▸ **Task goal**: Where in the material does the word "complement" appear? Copy each line that has it.

▸ **Dataset entries**:

=== Begin Enclosure ===

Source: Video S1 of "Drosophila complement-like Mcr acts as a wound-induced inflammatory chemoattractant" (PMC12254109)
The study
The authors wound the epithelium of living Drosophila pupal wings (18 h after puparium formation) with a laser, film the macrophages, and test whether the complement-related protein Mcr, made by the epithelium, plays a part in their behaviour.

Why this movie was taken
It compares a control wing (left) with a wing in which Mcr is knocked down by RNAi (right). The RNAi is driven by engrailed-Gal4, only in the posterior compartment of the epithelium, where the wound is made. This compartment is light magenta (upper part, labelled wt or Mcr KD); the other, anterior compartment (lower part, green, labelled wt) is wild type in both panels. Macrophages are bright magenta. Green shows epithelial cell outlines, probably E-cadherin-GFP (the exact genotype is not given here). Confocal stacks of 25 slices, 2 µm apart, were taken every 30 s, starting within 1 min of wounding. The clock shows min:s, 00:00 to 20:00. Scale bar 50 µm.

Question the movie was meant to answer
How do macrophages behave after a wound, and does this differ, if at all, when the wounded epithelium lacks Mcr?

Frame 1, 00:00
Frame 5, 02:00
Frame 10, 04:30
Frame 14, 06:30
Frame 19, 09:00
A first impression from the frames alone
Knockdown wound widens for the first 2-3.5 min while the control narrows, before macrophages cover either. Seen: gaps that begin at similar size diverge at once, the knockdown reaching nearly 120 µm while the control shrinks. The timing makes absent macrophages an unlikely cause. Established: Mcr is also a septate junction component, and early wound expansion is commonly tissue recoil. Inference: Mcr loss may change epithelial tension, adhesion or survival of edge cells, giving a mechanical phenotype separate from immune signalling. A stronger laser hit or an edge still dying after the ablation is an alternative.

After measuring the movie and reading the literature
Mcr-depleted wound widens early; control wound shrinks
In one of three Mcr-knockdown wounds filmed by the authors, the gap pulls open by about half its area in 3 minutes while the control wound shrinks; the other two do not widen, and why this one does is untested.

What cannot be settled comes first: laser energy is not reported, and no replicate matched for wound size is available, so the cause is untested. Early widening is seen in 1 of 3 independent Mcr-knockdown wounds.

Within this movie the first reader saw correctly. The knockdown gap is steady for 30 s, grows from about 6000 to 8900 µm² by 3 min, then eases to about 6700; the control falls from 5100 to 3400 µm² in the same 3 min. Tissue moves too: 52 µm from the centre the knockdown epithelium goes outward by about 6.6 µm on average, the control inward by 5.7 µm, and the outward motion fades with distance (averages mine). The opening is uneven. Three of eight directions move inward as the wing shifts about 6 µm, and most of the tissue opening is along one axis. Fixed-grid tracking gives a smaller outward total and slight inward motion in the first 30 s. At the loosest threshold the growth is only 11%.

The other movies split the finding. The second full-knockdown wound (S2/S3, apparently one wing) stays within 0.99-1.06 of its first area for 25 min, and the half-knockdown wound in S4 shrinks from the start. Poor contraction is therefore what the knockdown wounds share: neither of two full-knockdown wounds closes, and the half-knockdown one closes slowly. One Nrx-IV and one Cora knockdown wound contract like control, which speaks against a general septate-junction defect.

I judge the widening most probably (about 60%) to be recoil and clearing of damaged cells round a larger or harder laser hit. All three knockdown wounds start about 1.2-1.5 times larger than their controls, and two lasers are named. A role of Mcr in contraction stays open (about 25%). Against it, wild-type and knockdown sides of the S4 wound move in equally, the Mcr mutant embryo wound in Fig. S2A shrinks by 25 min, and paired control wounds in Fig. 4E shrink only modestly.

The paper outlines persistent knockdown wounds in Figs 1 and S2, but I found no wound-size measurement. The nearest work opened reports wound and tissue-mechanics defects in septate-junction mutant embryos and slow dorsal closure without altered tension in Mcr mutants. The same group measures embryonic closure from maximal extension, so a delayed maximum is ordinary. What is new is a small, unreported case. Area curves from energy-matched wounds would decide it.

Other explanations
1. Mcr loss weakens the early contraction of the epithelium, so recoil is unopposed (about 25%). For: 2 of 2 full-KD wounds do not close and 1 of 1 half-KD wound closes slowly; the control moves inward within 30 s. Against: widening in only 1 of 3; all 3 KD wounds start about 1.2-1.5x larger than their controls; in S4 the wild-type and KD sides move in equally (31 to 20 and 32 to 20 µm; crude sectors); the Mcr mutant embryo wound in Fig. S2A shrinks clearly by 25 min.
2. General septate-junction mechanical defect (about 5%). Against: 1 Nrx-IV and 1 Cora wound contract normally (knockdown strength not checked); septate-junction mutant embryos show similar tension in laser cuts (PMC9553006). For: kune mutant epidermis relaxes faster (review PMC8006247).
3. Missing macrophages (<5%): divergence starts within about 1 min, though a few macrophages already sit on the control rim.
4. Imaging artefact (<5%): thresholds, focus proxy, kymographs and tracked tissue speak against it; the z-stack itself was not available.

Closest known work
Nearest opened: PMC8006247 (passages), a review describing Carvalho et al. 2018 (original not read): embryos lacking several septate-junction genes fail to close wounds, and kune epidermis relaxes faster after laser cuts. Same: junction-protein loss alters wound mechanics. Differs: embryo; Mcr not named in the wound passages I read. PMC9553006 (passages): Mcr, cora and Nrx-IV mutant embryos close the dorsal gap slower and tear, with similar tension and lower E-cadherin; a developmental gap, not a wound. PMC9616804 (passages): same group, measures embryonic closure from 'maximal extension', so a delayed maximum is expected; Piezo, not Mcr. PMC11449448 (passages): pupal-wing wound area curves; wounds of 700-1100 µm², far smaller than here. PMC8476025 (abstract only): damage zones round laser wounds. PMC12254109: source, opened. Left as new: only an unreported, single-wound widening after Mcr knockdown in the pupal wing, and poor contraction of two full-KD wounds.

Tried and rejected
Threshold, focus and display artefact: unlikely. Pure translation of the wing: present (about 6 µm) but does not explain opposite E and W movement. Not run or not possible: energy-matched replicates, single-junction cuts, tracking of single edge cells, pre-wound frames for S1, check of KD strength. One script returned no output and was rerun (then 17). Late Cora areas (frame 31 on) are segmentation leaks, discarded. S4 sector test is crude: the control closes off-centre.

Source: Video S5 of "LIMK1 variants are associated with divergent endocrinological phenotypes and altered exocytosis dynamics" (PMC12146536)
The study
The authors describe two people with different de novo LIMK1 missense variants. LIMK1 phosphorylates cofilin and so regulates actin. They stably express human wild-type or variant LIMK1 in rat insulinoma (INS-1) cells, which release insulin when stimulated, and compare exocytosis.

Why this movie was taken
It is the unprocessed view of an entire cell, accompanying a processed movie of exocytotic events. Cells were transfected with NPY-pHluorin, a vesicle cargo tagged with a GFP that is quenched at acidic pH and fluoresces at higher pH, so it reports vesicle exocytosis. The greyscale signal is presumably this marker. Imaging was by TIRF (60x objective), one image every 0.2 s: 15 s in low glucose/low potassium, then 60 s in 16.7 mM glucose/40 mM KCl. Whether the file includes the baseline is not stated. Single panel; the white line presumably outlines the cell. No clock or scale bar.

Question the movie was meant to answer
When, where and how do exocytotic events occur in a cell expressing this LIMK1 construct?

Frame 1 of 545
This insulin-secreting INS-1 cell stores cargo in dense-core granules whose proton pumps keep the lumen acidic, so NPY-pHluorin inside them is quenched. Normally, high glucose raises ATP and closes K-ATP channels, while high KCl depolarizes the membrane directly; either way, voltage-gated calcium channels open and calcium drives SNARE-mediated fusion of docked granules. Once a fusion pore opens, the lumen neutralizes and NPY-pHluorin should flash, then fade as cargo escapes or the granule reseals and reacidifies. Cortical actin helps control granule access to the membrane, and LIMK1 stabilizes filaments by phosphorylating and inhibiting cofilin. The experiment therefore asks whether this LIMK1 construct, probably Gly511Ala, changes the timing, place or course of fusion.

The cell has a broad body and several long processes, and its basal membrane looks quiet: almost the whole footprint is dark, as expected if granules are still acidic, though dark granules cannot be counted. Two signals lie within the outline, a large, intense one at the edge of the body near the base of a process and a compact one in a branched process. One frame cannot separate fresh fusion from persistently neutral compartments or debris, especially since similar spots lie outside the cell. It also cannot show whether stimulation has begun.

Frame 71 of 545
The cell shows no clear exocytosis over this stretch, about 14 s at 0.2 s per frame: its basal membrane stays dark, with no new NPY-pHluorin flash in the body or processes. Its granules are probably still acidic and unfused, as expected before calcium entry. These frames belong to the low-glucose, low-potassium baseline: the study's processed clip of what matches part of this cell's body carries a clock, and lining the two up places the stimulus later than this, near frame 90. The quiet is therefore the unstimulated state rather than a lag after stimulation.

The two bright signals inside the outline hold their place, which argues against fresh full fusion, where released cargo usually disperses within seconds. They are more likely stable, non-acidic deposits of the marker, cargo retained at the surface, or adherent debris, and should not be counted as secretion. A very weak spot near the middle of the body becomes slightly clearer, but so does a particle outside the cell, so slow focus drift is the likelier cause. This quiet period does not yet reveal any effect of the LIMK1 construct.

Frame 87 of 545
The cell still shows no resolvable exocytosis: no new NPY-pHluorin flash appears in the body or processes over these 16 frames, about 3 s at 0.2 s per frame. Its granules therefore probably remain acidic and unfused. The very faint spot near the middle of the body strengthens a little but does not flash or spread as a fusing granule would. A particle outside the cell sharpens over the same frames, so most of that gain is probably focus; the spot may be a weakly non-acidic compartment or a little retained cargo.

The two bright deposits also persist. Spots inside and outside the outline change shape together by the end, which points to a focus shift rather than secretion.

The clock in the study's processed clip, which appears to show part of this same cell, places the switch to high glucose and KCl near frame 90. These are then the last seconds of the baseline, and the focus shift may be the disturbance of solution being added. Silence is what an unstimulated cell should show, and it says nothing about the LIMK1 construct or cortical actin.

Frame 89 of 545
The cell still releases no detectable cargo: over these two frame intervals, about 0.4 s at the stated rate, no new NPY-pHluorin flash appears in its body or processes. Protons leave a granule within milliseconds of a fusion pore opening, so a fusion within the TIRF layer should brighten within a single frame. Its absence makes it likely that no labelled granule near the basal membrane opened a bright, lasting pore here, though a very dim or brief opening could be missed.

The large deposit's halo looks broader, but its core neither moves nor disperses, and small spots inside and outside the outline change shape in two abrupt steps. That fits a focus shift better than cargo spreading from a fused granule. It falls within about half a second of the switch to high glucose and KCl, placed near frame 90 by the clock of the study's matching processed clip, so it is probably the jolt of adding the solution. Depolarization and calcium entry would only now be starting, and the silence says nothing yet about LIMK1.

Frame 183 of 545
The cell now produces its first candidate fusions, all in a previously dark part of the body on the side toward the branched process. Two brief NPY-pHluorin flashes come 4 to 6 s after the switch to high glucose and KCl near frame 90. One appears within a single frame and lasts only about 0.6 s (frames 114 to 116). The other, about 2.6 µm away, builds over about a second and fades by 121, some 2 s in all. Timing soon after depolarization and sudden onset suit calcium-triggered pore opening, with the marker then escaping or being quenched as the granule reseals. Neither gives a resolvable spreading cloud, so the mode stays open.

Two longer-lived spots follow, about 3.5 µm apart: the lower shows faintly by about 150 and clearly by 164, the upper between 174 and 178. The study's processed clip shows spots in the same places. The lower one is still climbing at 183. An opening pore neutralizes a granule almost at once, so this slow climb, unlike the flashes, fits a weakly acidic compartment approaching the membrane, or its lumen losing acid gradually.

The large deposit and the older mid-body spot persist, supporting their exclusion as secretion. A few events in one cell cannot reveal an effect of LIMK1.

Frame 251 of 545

=== End Enclosure ===

▸ **Problem solution**:
Source: Video S1 of "Drosophila complement-like Mcr acts as a wound-induced inflammatory chemoattractant" (PMC12254109)
The authors wound the epithelium of living Drosophila pupal wings (18 h after puparium formation) with a laser, film the macrophages, and test whether the complement-related protein Mcr, made by the epithelium, plays a part in their behaviour.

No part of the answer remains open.